Zhang Xin, the China office manager of Leptos Estates, landed the job the moment Cyprus initiated its own property investment scheme in 2012. She explained that most Chinese are not concerned about a return on their investments so much as they are concerned about enrolling their children into an international school. 

Qiao confirmed this sentiment. "I think it's much easier to get into a top university in China if you can claim permanent residence in another country. But now that we are here, I actually prefer our daughter attend an actual foreign university."

Lisa Li, who immigrated to Canada two years ago, has only positive words to say about that nation's education, environment and inclusiveness.

But she has nonetheless found it rather difficult to blend in. "Canada is very open and inclusive compared to many other countries.
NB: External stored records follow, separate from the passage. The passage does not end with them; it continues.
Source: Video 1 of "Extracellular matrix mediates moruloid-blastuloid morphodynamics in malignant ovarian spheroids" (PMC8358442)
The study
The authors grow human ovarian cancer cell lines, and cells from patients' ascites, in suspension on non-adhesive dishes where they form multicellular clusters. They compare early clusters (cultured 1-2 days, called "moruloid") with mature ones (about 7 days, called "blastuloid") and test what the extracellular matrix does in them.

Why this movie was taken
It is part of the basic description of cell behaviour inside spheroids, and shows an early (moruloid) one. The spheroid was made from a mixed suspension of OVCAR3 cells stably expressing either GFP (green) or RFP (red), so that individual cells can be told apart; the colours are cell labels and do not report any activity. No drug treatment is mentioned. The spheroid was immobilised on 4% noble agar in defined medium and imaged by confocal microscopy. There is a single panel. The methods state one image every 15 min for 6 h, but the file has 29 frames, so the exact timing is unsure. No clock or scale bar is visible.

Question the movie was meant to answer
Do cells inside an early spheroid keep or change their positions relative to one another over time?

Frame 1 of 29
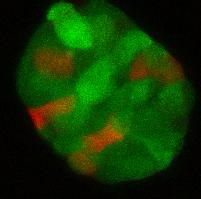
This is an early, moruloid cluster of OVCAR3 ovarian carcinoma cells, a model of the multicellular aggregates that float in patients' ascites. OVCAR3 cells are epithelial. In suspension, such cells generally hold together through cadherin junctions coupled to cortical actomyosin, and contact with neighbours helps them survive without a substrate. The same junctions can either lock neighbours in place or be remodelled so that cells slide past one another, and the experiment asks which happens here. GFP and RFP serve only as identity tags, and differences in brightness between cells probably reflect expression level and depth.

The cluster is already cohesive: cells are packed against each other under a mostly smooth, rounded outline, with no obvious central lumen in this optical section. The fewer RFP cells are scattered singly or in small groups among GFP cells, as expected from a mixed suspension. Cell shapes are far from uniform. One RFP cell forms a wedge reaching the surface, another is angular between neighbours, and GFP cells in the interior are elongated. A strongly GFP-expressing cell at the margin ends in a rounded knob that protrudes beyond the contour. These shapes could come from tight packing or active crawling; a single frame cannot separate them, but the tagged cells provide landmarks for testing whether neighbours change.

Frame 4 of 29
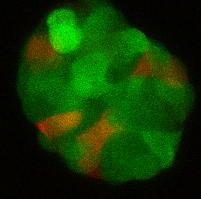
The cells are changing position relative to one another while the cluster stays cohesive, so at least some junctions are probably being remodelled rather than locked. The RFP cell near the strongly GFP-expressing marginal cell shifts step by step toward the surface and comes to lie against it, closing the gap that GFP neighbours filled. The RFP wedge cell moves the opposite way along that flank, toward the angular RFP cell, so the distance between the two flank RFP cells grows by about half. Rotation in the plane would carry both the same way and cannot explain this. About half of the change falls between the first two frames, when the whole section alters most, so settling or a small focal shift may add to it. The RFP pair on the far side barely moves, so motion is uneven.

Cells also change shape. The bright GFP cell draws its knob into a shorter, broader body, the wedge's surface end narrows, and the outline becomes more scalloped, consistent with actomyosin reshaping of cell cortices. The two lower RFP cells, already touching in frame 1, now meet along a broader front, probably an enlarged contact, although movement through the optical section could also produce this and the central GFP cell's broadening.

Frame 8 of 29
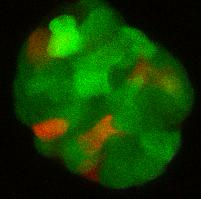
The cells keep sliding and reshaping without the cluster coming apart, which fits continued turnover of junctions under actomyosin tension. The strongly GFP-expressing cell's body stays almost in place, while the RFP cell beside it shifts outward along its flank and partly overlaps it in depth. Only the uncovered part of the RFP cell narrows; its RFP-positive area grows slightly. The pair therefore slip past each other yet stay in contact. The GFP cell's base widens and a neck again sets off its outer knob, so the knob's withdrawal was only partial and reversible. This could be cortical constriction or a bleb-like bulge.

The RFP wedge cell keeps its surface position but pulls in its inner end, becoming short and rounded. GFP cells occupy the space it leaves, widening its separation from the angular RFP cell, which sharpens into pointed inner corners, possibly protrusions or corners pulled by neighbours. The contact between the two lower RFP cells narrows to a neck by frame 6 and is broken by a dim gap in frames 7 and 8, so it was transient or a sectioning effect. The far RFP pair reached the surface until frame 5. By frame 8 a GFP-positive layer lies outside it, so a GFP neighbour has slid over it or the cells have shifted in depth.

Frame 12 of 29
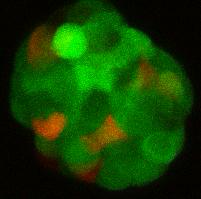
Shape change dominates this interval, while the tagged cells keep roughly the same neighbours. The strongly GFP-expressing cell absorbs its knob and becomes a nearly perfect sphere, mostly between frames 10 and 12, so the knob was again reversible. A GFP-positive patch beside it, overlapping the RFP neighbour in frames 9 to 11, also disappears, possibly a short protrusion being withdrawn. Such rounding implies that cortical tension now outweighs adhesion to neighbours. Mitotic entry is one candidate, but loosened adhesion, early death or a change of depth could look similar; a later division would settle it.

Elsewhere, the central GFP cell becomes concave as a dim neighbour pushes up or rises into the plane beneath it, and the angular RFP cell draws out into concave-sided points. These cells probably yield to rounder, stiffer neighbours, so not every point need be an active protrusion. The RFP wedge cell folds into a notched shape, its inner end turning toward the cluster interior.

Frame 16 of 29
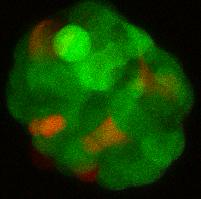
The cells keep deforming against one another, but the tagged cells hold nearly the same neighbours, so this is mostly local reshaping rather than exchange of places. The strongly GFP-expressing cell stays spherical at nearly constant size. It neither shrinks nor fragments, which weakens early apoptosis as the cause of rounding, but it does not divide either. Mitosis remains possible, as does a sustained rise in cortical tension or loosened adhesion. Its RFP neighbour looks like a crescent only because the sphere overlaps its inner part. RFP itself still fills a dome that extends partly under or over the sphere, with its outer edge moving along the surface. From about frame 14 the dome's interior begins to dim relative to its outer rim, so cytoplasm is thinning there or something RFP-negative is entering the section.

The central GFP cell loses its concave inner edge, which becomes convex by frame 16 as the dim neighbour is displaced or leaves the plane. The indentation was therefore reversible, suggesting that the balance of pressure between these cells shifted. The RFP wedge cell opens its notch and elongates toward the surface. A faint RFP cell, barely detectable at frame 12, now forms a bulge at the surface nearby, moving outward or into the section. The angular RFP cell barely moves, showing that motility is still uneven.

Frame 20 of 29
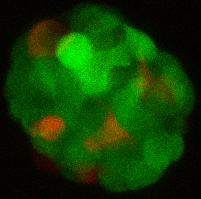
The strongly GFP-expressing cell and its RFP neighbour keep slipping past each other, now mainly along the inward-outward axis. The GFP cell moves steadily deeper, by about a fifth of its diameter, while the RFP cell holds the surface beside and partly outside it. The RFP cell looks broader because less of it is hidden by the sphere. Its RFP-positive area does not increase, and its interior keeps dimming behind a brighter outer rim, so it is becoming hollow in this section rather than swelling. Neither cell loses contact, so position within the cluster can change without detachment. The GFP cell is still round and undivided, which makes ordinary mitosis less likely, though the uncertain timing prevents ruling it out. Its border with the central GFP cell becomes less distinct as the two press together, perhaps because adhesion broadens or because they overlap in depth.

The angular RFP cell, nearly still before, sends out a thin inner tip in frames 17 to 19 that curves along a rounded, dim neighbour and has mostly faded by frame 20, leaving the cell more sharply three-pointed. That fits an exploratory protrusion or squeezing between rounder neighbours. The RFP wedge cell reverses its elongation into a compact oval, and GFP replaces RFP at its outer tip, suggesting that a neighbour is beginning to cover it. The central GFP cell narrows.

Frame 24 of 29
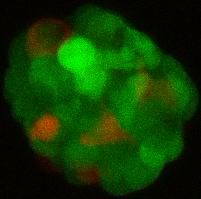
The RFP cell at the surface becomes a shell. The dimming of its interior completes into a nearly closed RFP ring by frames 21 to 22, around a rounded, weakly GFP-positive centre, and a thin RFP rim reaches along the strongly GFP-expressing cell. The RFP cell may be wrapped around a dim GFP neighbour. However, GFP in the centre stays level while RFP falls, so nothing shows a GFP cell rising into the plane. A large vacuole with out-of-focus GFP behind it would look similar.

The strongly GFP-expressing cell stays round, moves further inward and does not divide, while its RFP overlap fades, leaving a cleaner boundary. The central GFP cell narrows and stays pressed against it, so their contact is more durable than most shape changes here. Part of that narrowing is a separation. A GFP body that had merged with the central cell in this section is drawn out toward the far surface, and a dim gap begins to divide the two.

The RFP wedge cell rounds up and shifts slightly outward, and the angular RFP cell blunts its apex as its base spreads. Both remain among GFP neighbours. The far RFP pair lies still deeper beneath its GFP cover, so even quieter cells are slowly changing depth.

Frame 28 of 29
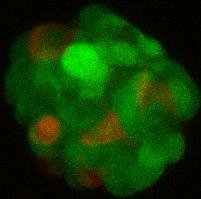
The strongly GFP-expressing cell remains spherical and undivided as it moves further inward. The central GFP cell lies against and partly under or over its inner side, so their border blurs in frames 25 to 27 and sharpens again by frame 28, while the central cell's inner part fades. Overlap in depth explains this better than a loss of rounding. If images are 15 min apart, the cell has stayed round for about 4 h, too long for ordinary mitosis. The RFP shell shifts inward with it and thickens on its far side, so these two now travel together rather than slipping past each other.

Nearby GFP cells also round up and separate. The body beside the central cell becomes a distinct block next to the sphere, and a surface GFP cell beyond it shrinks into a small knob with a thin GFP-positive strand along the surface, possibly a stretched edge of the cell. The RFP wedge cell becomes nearly circular and keeps a thin GFP-positive rim on its outer flank. The angular RFP cell sharpens its apex and withdraws one basal tip. The cluster stays cohesive throughout: tagged cells change depth, shape and contacts, but mostly within their local neighbourhoods, so this early spheroid is neither rigid nor freely mixing.

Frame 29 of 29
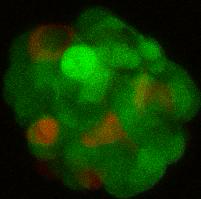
The strongly GFP-expressing cell ends the movie round and undivided, at nearly the size it had when it first rounded. Its border with the central GFP cell is clear, with the central cell showing as a separate body beneath it. Since rounding it has moved toward the cluster centre by about half its own diameter while keeping contact with neighbours, although growth of the section around it contributes to its apparent depth.

The RFP shell is still a nearly closed ring around its dim, rounded interior. That fits either an RFP cell wrapped around a weakly GFP-positive neighbour or a cell with a large vacuole, and one optical section cannot decide. The RFP wedge cell stays rounded with its GFP-positive outer rim, and the angular RFP cell blunts its apex.

Over the whole movie, cells did change relative position, most clearly near the surface, while the cluster stayed cohesive. The far RFP pair, which touched the surface at the start, ends beneath a GFP-positive layer. Most tagged cells remained in their neighbourhoods, probably because junctions are remodelled locally without being lost.

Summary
Early OVCAR3 spheroids hold together through cell–cell adhesion, probably cadherin junctions coupled to cortical actomyosin. If those junctions turn over locally, cells can slide and deform without detaching. Between frames 1 and 8, an RFP cell moved outward against the strongly GFP-expressing marginal cell, while the RFP wedge cell moved the opposite way along the same flank and shortened. The GFP cell reshaped and then absorbed its knob, became spherical by frame 12, then moved inward by about half its diameter and pressed against the central GFP cell. It was round and undivided at frame 29. Its RFP neighbour, partly overlapped by the sphere, dimmed in its interior from about frame 14 and formed a nearly closed ring from frames 21–22 onward. The wedge cell rounded up; the angular RFP cell changed its points but barely moved. The far RFP pair lost the surface to a GFP-positive layer between frames 5 and 8 and came to lie deeper. The cluster stayed cohesive while its outline went from smooth to lobed. At the stated 15 min interval the movie lasts about 7 h, but the methods give 6 h, so times are approximate.

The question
Cells in this early spheroid do change relative positions, but unevenly and mostly locally. Between frames 1 and 8 the two RFP cells on one flank separate, and one gains contact with the strongly GFP-expressing cell. In-plane rotation cannot explain this, though a focal shift or tilt may add to the large change between the first two frames. The steadier evidence comes later: between frames 12 and 29 the GFP sphere moves inward and presses against the central GFP cell, although the section around it also grows. The far RFP pair moves from the surface to beneath GFP cells. The angular RFP cell largely keeps its place.

The companion movie of a mature spheroid supports the contrast. Once its lumen has collapsed abruptly, its tagged cells hold nearly the same arrangement to the end. In other work from OVCAR3 spheroids, mature ones had more E-cadherin and were more elastic than early ones [PMC11949850], which would fit easier sliding here.

The movie answers the question partly. Movement is clear, but one optical section cannot separate all neighbour exchange from depth shifts, most GFP cells cannot be individually tracked, and this is one spheroid.

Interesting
1. The RFP ring around a dim, weakly GFP-positive interior (nearly closed from frames 21–22) could be one cell wrapping another, perhaps an early cell-in-cell event such as entosis, or a large vacuole. GFP in the centre does not rise as the ring forms, so entry of a GFP cell is not shown. The ring is clear; its cause is uncertain. Z-stacks with a membrane dye would distinguish these. Entosis depends on Rho/ROCK contractility of the inner cell [PMC12524069], so ROCK inhibition would test it.

2. The strongly GFP-expressing cell stays spherical for 18 frames (12–29) without dividing or fragmenting. Sustained cortical tension, weakened adhesion or mitotic arrest could explain this. I am confident of the rounding but not of its cause. Histone, myosin and E-cadherin reporters, with longer imaging, would help.

3. The outline becomes lobed as several cells round up. Uneven surfaces are typical of moruloids [PMC12590526], so this may be normal fluctuation, or surface cells may be losing compaction, which could matter for shedding, although none is seen to detach. Imaging stress or depth drift could contribute. The change is clear, its meaning a guess. Comparing spheroids imaged at low light or only at the endpoints, with and without myosin inhibition, would test it.

But it's still not easy to make friends with [Canadians], and the language barrier is a deep chasm," Li told the Global Times.

"There are other problems we have to face, such as racism, guns, the use of cannabis [legal for recreational purposes in Canada], and excessive sex education in their schools," Li lamented, adding that as her children are only in kindergarten, she has not given much thought yet as to where they should attend university.

Gaokao immigrants

Officially, whether or not a foreign residence makes it easier for Chinese students to be accepted into a top-tier Chinese university remains unclear.

Wang, head of a Beijing-based educational company that consults with foreign students who wish to take part in China's gaokao, told the Global Times that there is a "big misunderstanding" about Golden Visas and the gimmicky taglines being used to bait Chinese investors.

"When it comes to the gaokao, there is a huge difference between having a Chinese nationality with a foreign residence and being a Chinese from a foreign country," Wang said.

According to Wang, the official policy about Chinese nationals obtaining foreign residences was tightened after news about "gaokao immigrants" went viral. "For Chinese with foreign nationalities, they are treated the same as real foreigners, so it is much easier for them to get admitted by a top university in China."

"But the amount of time you have to spend overseas should not be ignored," Wang warned. "It is required that you hold a valid foreign passport for more than four years and can prove that you lived abroad for more than two years in the past four years."

"If the prescribed qualifications are met, all you need to do is take a test and fill out an application," said Wang.

No such thing as a shortcut

But the requirements are vastly different for those Chinese claiming a foreign residence. 

Wang told the Global Times that it is almost impossible for Chinese with foreign residence to get into any top Chinese universities with negligible effort. 

"The difficulty is almost the same as the gaokao is for mainland students. The only difference may be in the subject matter. Politics and biology are not included in the joint admission exam, and there is a different emphasis in the other subjects," Wang said.

"It is required," Wang explained, "that those students and at least one of their parents must live in the country of their foreign residence for a continuous two-year period and a cumulative period of no less than 18 months."

For those Chinese who are pursuing shortcuts, Wang suggested they ask themselves two profound questions: whether they are willing to trade their Chinese nationalities just for the chance of their kid getting into a top university in China, and if they are prepared for potential changes in the policy.